YOUR GOAL: Search the entries below for the word "adult" and copy every line where it appears.

Records from a dataset:
Content starts
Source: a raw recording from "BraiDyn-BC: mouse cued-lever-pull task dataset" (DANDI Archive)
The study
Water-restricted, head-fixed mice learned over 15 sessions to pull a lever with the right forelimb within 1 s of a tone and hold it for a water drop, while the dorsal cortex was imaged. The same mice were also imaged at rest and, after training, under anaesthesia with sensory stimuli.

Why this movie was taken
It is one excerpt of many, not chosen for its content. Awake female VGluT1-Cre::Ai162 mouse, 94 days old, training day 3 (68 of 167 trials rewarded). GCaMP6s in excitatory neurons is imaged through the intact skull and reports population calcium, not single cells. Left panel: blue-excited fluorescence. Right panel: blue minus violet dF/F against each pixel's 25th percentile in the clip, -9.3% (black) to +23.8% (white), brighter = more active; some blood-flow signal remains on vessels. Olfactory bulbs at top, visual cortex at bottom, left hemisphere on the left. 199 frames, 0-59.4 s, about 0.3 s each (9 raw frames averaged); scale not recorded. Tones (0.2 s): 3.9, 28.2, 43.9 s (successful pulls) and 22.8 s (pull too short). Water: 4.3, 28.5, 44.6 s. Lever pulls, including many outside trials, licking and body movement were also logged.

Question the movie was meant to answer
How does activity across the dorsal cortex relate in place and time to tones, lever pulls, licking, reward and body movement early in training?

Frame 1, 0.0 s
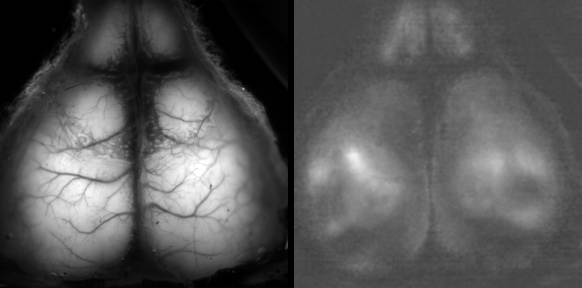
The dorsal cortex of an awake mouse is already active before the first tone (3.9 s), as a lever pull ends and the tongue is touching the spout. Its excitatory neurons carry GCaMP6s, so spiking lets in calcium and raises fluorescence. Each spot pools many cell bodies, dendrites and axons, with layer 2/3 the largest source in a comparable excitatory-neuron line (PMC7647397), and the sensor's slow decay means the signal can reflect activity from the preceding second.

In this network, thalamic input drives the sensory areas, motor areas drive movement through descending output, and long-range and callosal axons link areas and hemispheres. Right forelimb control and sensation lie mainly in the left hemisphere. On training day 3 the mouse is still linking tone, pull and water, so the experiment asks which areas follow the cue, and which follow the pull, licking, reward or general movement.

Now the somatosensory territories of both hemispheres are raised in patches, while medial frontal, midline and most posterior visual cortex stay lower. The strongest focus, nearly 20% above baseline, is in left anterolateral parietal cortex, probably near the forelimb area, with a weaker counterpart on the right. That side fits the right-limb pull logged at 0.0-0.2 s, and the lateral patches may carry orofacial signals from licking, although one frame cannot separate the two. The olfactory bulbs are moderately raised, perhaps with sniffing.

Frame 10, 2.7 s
Content ends
Content starts
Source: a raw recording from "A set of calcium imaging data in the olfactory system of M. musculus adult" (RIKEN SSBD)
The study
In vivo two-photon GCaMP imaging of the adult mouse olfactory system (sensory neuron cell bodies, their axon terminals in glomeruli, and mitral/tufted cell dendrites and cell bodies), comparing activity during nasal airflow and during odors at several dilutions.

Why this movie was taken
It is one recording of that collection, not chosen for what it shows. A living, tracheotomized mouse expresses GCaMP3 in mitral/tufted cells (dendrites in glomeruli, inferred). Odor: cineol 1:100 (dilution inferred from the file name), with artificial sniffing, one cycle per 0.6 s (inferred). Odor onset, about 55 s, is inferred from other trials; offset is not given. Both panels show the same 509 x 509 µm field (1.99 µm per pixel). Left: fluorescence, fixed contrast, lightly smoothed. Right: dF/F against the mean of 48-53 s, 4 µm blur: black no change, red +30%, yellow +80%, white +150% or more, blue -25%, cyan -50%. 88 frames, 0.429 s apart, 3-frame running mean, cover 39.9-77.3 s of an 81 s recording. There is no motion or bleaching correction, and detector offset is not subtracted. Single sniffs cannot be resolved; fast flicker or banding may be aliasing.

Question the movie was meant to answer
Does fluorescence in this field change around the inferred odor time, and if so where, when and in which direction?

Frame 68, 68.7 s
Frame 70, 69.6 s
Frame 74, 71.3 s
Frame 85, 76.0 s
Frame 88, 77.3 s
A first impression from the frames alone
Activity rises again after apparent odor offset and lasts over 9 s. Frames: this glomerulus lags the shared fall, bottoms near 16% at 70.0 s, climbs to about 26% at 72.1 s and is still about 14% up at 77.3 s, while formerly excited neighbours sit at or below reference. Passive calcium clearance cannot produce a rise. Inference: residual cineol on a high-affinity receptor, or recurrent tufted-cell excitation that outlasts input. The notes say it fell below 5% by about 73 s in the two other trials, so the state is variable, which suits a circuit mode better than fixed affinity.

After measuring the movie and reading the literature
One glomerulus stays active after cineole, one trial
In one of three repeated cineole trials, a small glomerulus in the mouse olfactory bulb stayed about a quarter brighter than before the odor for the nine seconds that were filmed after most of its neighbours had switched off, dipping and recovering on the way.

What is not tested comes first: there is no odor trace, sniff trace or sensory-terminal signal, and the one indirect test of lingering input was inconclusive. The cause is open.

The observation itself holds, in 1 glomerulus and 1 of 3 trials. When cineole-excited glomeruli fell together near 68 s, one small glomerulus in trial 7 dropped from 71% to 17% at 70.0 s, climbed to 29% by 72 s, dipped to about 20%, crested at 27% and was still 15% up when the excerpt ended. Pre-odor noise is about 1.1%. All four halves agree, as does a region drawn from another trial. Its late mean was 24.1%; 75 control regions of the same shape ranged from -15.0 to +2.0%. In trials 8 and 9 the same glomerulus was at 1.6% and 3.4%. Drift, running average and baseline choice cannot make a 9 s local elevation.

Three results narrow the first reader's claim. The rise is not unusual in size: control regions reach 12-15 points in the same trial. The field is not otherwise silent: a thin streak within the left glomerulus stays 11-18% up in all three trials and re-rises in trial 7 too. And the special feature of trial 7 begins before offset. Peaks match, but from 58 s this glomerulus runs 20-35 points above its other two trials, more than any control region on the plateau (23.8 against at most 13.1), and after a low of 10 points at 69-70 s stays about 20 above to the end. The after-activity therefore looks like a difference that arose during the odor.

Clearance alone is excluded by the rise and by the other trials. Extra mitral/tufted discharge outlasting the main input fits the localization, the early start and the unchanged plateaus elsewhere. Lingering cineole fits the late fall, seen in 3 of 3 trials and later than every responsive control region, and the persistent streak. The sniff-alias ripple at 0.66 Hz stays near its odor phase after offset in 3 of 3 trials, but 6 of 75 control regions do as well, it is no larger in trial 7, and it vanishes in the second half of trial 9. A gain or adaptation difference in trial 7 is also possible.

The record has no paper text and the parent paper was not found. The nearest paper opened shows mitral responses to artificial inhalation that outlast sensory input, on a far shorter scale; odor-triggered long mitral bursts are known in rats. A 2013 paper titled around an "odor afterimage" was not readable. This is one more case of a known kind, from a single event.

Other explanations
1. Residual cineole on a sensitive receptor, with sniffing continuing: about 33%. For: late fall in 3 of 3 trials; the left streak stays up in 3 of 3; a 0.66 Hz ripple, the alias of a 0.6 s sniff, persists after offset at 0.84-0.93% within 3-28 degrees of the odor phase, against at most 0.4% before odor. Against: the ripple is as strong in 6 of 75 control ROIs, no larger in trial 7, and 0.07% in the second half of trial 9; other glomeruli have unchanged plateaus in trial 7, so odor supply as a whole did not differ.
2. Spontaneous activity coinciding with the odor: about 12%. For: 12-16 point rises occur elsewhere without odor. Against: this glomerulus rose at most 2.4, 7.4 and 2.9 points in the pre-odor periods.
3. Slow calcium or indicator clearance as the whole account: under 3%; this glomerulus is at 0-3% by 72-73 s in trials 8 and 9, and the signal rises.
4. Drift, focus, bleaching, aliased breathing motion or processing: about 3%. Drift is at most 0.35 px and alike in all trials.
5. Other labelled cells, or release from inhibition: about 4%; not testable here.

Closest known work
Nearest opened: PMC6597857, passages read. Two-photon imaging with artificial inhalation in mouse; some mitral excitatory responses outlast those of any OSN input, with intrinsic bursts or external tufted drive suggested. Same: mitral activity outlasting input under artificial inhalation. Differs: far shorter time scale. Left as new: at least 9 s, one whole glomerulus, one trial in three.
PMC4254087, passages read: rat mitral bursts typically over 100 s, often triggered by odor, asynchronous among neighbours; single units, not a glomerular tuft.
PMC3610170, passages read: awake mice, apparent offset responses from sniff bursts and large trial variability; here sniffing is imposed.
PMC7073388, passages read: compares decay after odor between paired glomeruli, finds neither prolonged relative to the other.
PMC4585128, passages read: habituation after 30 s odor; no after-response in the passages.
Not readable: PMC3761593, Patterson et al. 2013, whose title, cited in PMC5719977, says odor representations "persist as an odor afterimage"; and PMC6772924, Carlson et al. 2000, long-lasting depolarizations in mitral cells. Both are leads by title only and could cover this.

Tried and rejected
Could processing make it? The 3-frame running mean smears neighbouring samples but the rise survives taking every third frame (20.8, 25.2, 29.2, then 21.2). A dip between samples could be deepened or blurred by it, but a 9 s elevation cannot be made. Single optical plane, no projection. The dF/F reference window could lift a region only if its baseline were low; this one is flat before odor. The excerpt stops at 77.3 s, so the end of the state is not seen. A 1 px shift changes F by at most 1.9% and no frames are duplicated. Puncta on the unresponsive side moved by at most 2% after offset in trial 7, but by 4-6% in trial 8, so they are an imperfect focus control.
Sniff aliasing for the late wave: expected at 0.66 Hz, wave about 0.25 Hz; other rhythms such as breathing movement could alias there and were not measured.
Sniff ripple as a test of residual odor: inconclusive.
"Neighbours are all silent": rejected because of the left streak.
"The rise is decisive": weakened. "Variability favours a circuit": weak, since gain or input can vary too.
Content ends
TASK SOLUTION:
Source: a raw recording from "A set of calcium imaging data in the olfactory system of M. musculus adult" (RIKEN SSBD)
In vivo two-photon GCaMP imaging of the adult mouse olfactory system (sensory neuron cell bodies, their axon terminals in glomeruli, and mitral/tufted cell dendrites and cell bodies), comparing activity during nasal airflow and during odors at several dilutions.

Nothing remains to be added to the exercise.